Sebadoh played songs from their albums Bakesale and Harmacy to a relatively empty Velvet Jones Monday.

The group, touring in support of their new T-shirt (Lou Barlow joked — they haven’t had a new album in the past 11 years), stumbled through a loose, shambolic set that nonetheless drew rave reactions from the assembled crowd.

Featuring a new drummer, who actually turned out to be the only problem-free aspect of the show, Sebadoh encountered myriad technical problems throughout their set.

First, Barlow couldn’t keep his wind through a song, blaming heart medication he took two days ago. “Too much information,” he said, and laughed after the audience failed to react to his news.

Of course, upon hearing him laughing, the audience itself erupted in peals of laughter. That was sort of a theme, and something endemic to all concerts featuring bands with cult followings. (And I think it is fair to call Sebadoh’s following at least cultish — the audience seemed full of people that have been fans since the band was producing music regularly.) Whenever the lead singer of one of these bands says anything, the entire audience erupts in torrents of laughter roughly equivalent to the death-inducing chuckles brought on by Monty Python’s “Funniest Joke in the World.” I’m actually kind of stunned that nobody has keeled over at a Roger Waters show as a result of him mumbling something incoherent about “The Wizard of Oz.”

After his breath issue, Barlow couldn’t keep his glasses from sliding off his face, and spent the concert squinting into the microphone and fumbling with the five strings on his guitar. I say five, and that’s not a misprint — one of his strings broke about a song into the set and went unreplaced throughout the rest of the 30-song set.
“Every time I take off my glasses someone I know says, ‘You think you look really cool without your glasses on,’” Barlow said.

Again, the audience laughed like they were serving whippits instead of beer at the bar.

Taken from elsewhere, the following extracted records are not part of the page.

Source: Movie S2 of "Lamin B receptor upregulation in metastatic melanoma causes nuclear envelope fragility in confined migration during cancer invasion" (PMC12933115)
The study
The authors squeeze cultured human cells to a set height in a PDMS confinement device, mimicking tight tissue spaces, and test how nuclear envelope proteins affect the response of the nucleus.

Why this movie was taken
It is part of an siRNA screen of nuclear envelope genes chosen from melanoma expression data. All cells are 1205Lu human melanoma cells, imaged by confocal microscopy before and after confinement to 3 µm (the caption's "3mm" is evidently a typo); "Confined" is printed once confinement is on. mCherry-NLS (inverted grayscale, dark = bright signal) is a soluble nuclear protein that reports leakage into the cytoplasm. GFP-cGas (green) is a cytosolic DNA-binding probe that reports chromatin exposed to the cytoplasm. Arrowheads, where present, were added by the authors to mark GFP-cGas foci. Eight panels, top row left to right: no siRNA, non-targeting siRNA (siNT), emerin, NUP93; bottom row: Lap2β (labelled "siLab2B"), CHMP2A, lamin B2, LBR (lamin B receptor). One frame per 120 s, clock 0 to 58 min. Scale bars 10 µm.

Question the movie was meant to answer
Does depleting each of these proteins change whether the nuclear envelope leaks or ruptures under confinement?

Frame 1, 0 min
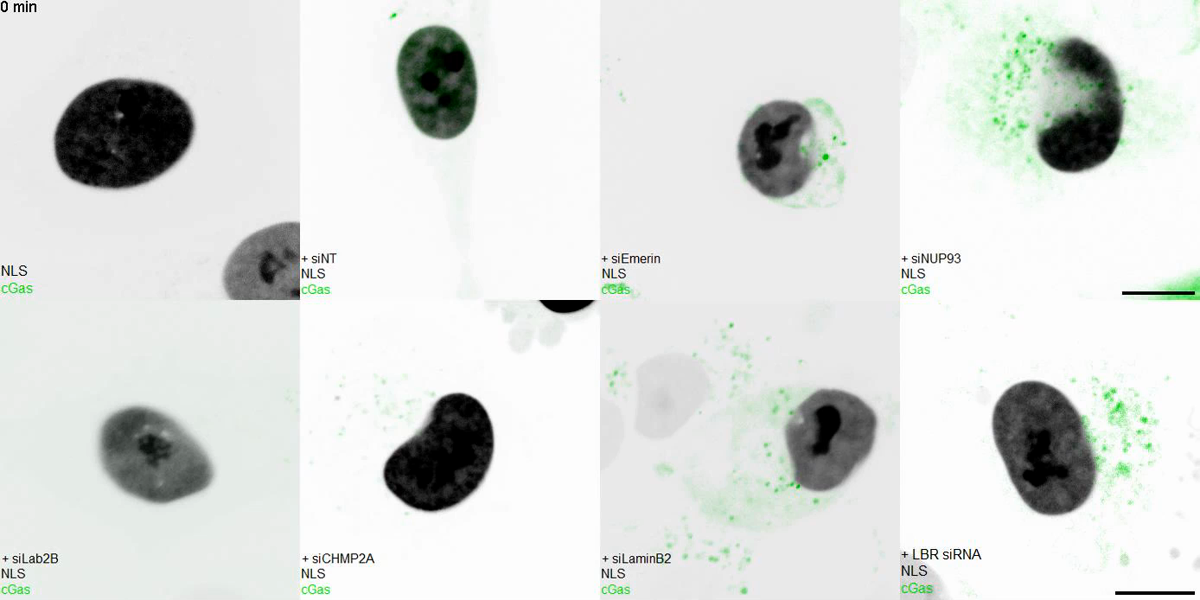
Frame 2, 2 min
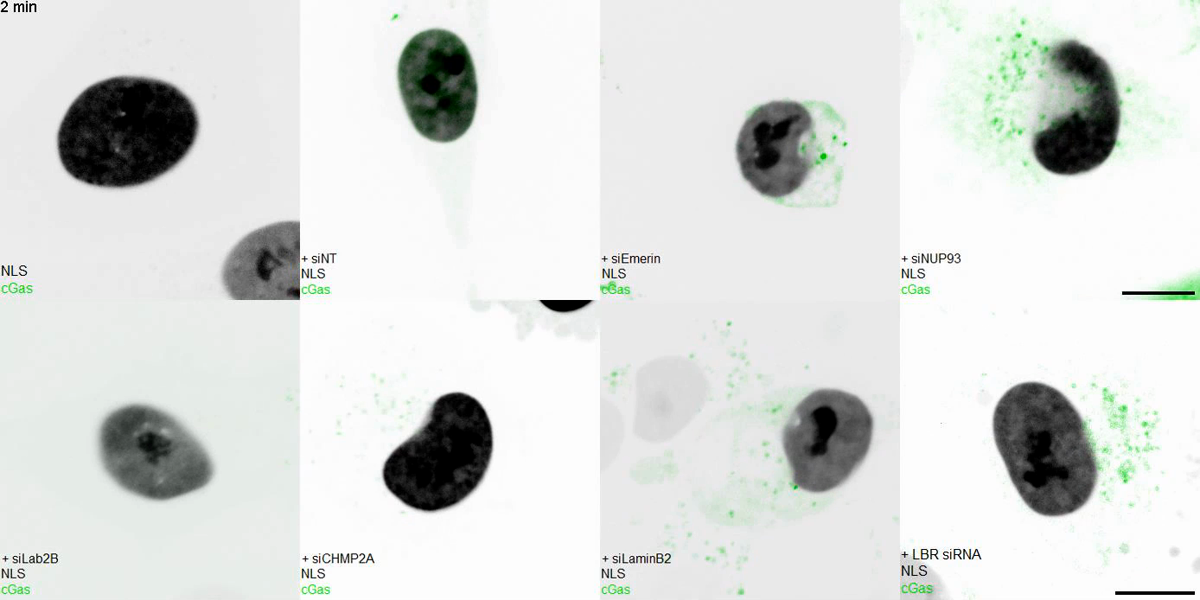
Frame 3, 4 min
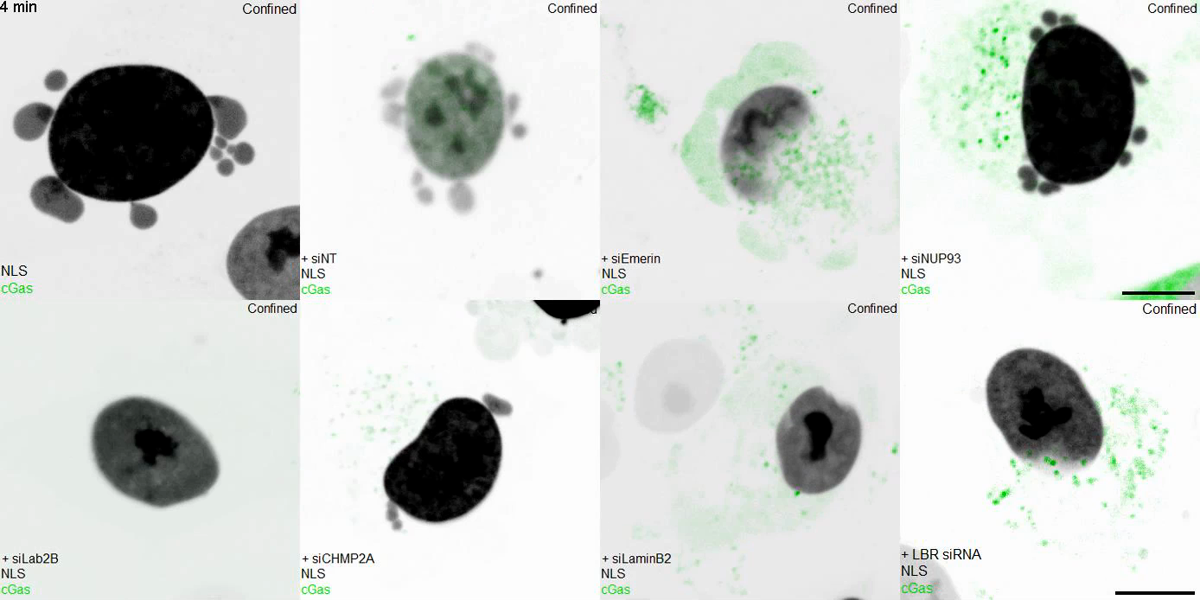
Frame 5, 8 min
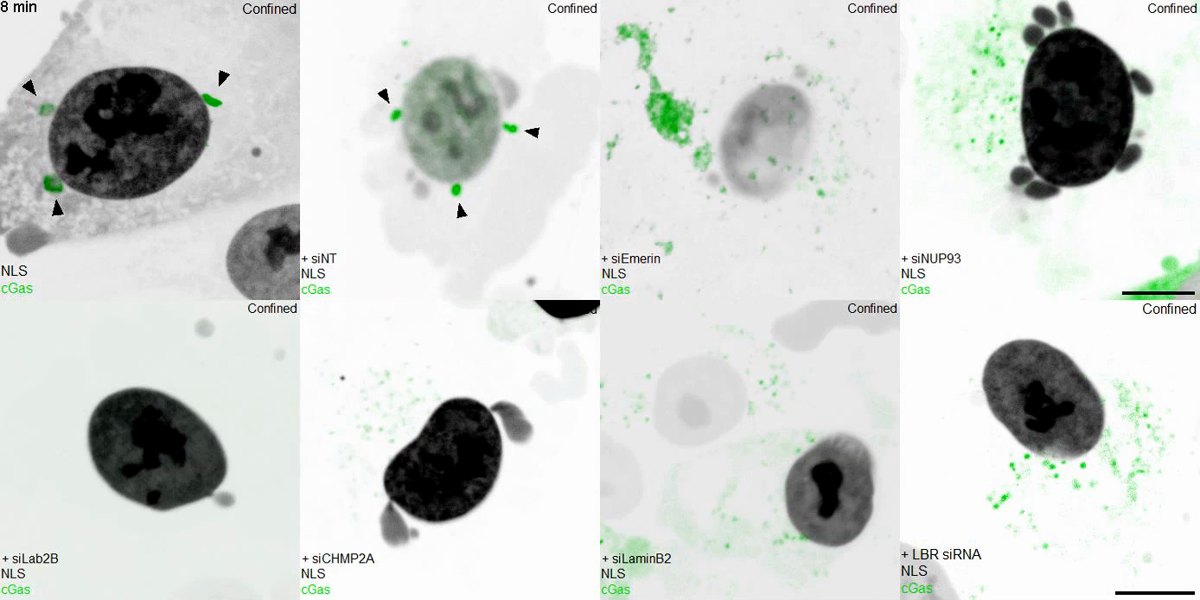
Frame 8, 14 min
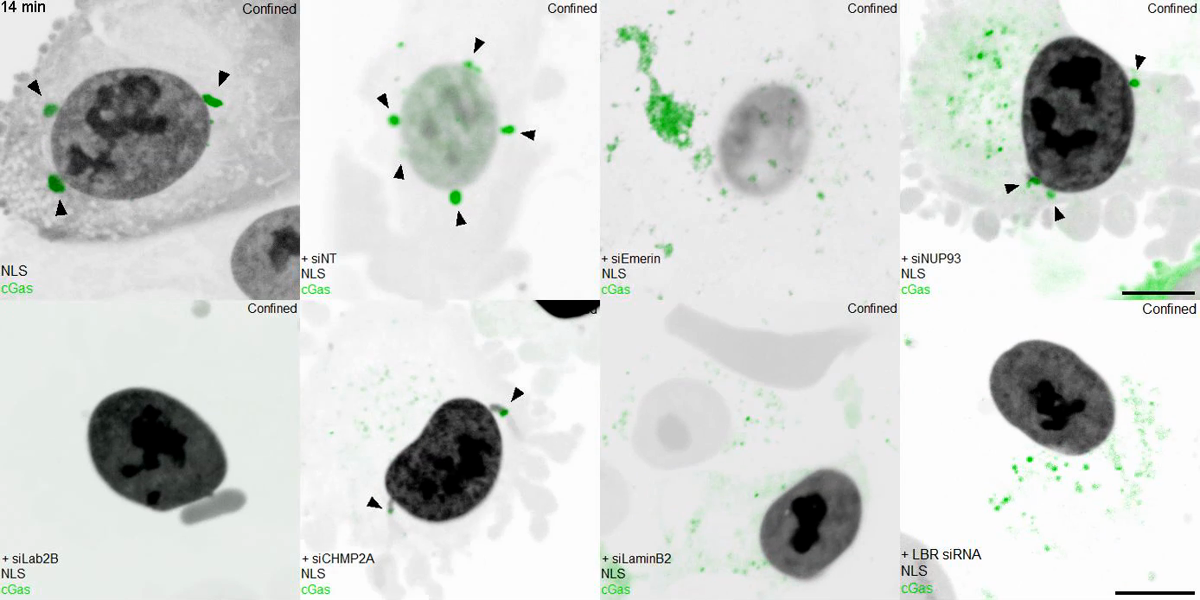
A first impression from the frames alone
Control blebs seem to lack the nucleus's own cGAS until they collapse, then become the brightest cGAS sites. Seen: this nucleus already holds diffuse cGAS, yet its fresh blebs at 4 min carry mCherry-NLS with little or no cGAS. By 6-10 min compact foci brighter than the nuclear cGAS stand where blebs collapsed. Inference: internal cGAS, probably chromatin-bound, acts as an accidental chromatin label. It suggests the first blebs hold nucleoplasm and little chromatin, with DNA moving in or becoming accessible only at rupture. The body of the nucleus never becomes as bright, so local chromatin state, removal of a competitor or a fresh cytosolic cGAS supply may matter more than simple access to DNA.

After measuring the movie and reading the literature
Unburst nuclear blebs lack the nucleus's own cGAS
In one squeezed melanoma cell, bubbles pushed out of the nucleus held a soluble nuclear protein but no visible trace of the DNA-binding protein cGAS already inside that nucleus, and bright cGAS spots appeared only where bubbles had burst, which fits a known rule but was not tested for cause.

What is missing comes first: the movie has no DNA label, no bleaching of either cGAS pool and no raw channels, so cause cannot be tested. The key comparison rests on one nucleus.

Cells squeezed to 3 µm push blebs out of the nucleus. In the control-siRNA panel the nucleus already contains cGAS, so one can ask whether it enters the blebs. In 4 of 4 bleb objects it is not visible: they carry about half the nuclear level of mCherry-NLS, but green excess is zero, where an equal ratio predicts 10-13 units. Painted-in green of 10 units survived ordinary video encoding in all four; 5 units often did not, and harsh compression hid even 12. An equal ratio is unlikely; half that, as DNA dilution could give, might be hidden. Bleed-through is excluded.

Bright foci replaced blebs at 4 of 5 sites; the fifth left a faint mark. The bottom and left foci kept gaining signal, whereas the right one soon declined. At the bottom site the focus exceeds what its bleb could have hidden. While foci formed, mean nuclear green stayed level and NLS halved, as expected of bound cGAS; later nuclear green fell too. An early correlation of green with NLS (r about 0.5) is not what a pure chromatin stain should show, and the cytosolic signal is too faint to demonstrate supply.

Elsewhere, sm01 repeats the order (6 of 6 blebs green-free, then 4-5 foci), as does one bleb in sm06. Those nuclei lack visible cGAS, so no movie of five repeats the exclusion; sm07 gave no support.

The reader's interpretation is partly right. Little chromatin in fresh blebs fits published DNA dilution. DNA entering only at rupture conflicts with the source paper, which reports DNA in control blebs before they burst. A fresh cytosolic supply is what Kono et al. found: cytoplasmic cGAS fills ruptures, nuclear cGAS is immobile. Nuclear tethering is established. Chromatin state and competitor loss are untested.

The source paper shows bleb-then-focus (Figs 1C, 4A) and a cGAS-rich protrusion with DNA similar to the body (Fig. S4B), and plots rupture and leakage fractions (Figs 3I, S3A). I found no measurement of cGAS in unburst blebs.

Verdict: a real observation in one cell, a new case of known two-pool behaviour, likely but not proven.

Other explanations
(A) Display floor plus compression hides real bleb cGAS. For: c of 5 or less often vanishes, display minimum unknown. Against: the equal-ratio level survives ordinary H.264 in 4 of 4 blebs. About 20% as the whole story; a DNA-proportional half-level signal could easily be hidden.
(B) DNA enters only at rupture (reader's strong reading). For: no green in blebs. Against: source text says control blebs grow with DNA before rupture, and Fig. 4B/Movie S4 shows DNA strands in an intact bleb, mainly near the neck. About 10%; 'little chromatin in fresh blebs' remains compatible.
(C) Foci are bleb cGAS concentrated by collapse. For: foci are about a tenth of bleb area. Against: a 961 px bleb could hide about 5,000-8,000 units, against 12,600 then 33,400 in its focus; this rests on the inferred detection limit. The first bottom value exceeds the limit only about 2-fold. Under 10%.
(D) Foci filled by nuclear cGAS. For: the nuclear pool is large enough (about 200,000 against 100,000) and its sum falls about 15% by 12 min and more later. Against: mean c does not fall while foci form; Kono's data. About 15%.
(E) Chromatin state or competitor removal sets brightness: untested here, may act together with two pools.
(F) mCherry bleed-through: excluded.

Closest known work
Nearest: PMC9617480 (Kono 2022; opened). Same: cytoplasmic, not nuclear, cGAS accumulates at ruptures; nuclear cGAS immobile by FRAP, close to the bleaching test the reader proposed. Differs: laser damage in mouse fibroblasts, no unburst-bleb ratio. Left as new: only the one-nucleus view of internal cGAS not visible in pressure-driven blebs before they burst.
PMC11883270 (opened): blebs have about half the DNA density; no cGAS.
PMC6927687 (opened): cGAS, including GFP-cGAS, is mainly nuclear and tethered; no blebs in passages read.
PMC12669966 (opened): cGAS as an imperfect marker of ruptured blebs.
PMC9894866 (opened): rupture of micronuclei is permissive, not sufficient, for cGAS.
PMC12583611 (not opened): chromatin leakage in confined rupture.

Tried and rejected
Nucleolar exclusion of green as a sign of chromatin binding: came out against, green/rest ratio over NLS-rich regions 1.25-1.3 at 4-6 min, about 1.0 later, and green correlates with NLS at r 0.5 early; chroma is blocky, so binding rests on retention, not pattern. Cytosolic supply budget: 28,000-41,000 units, contaminated by puncta and edges, does not fall as foci grow; no support for cytosolic supply. sm07 replicate failed. First sm06 region misplaced, returned zero where a focus is visible; replaced by a check. In sm06 frame 2 the segmentation merged the bleb with other objects, so that bleb is judged by eye. Pre-confinement nucleus clipped about 21%, not used for ratios.

But despite these problems, and despite their substandard speakers, Sebadoh still delivered a pretty darn good set. Opening with “Magnet’s Coil” and playing such songs as “License to Confuse,” the band played for around an hour and a half, and Loewenstein switched places seamlessly with Barlow. You may call me a fanboy, and you may be (read: almost certainly are) right, but seeing the band play live after all these years was a treat. Fighting through a set of problems that would derail most less-experienced bands, Sebadoh pulled off the show with aplomb and left everyone pleased. Even with a set that omitted “Soul and Fire” and “The Freed Pig,” are you really going to find something better to do on a Monday?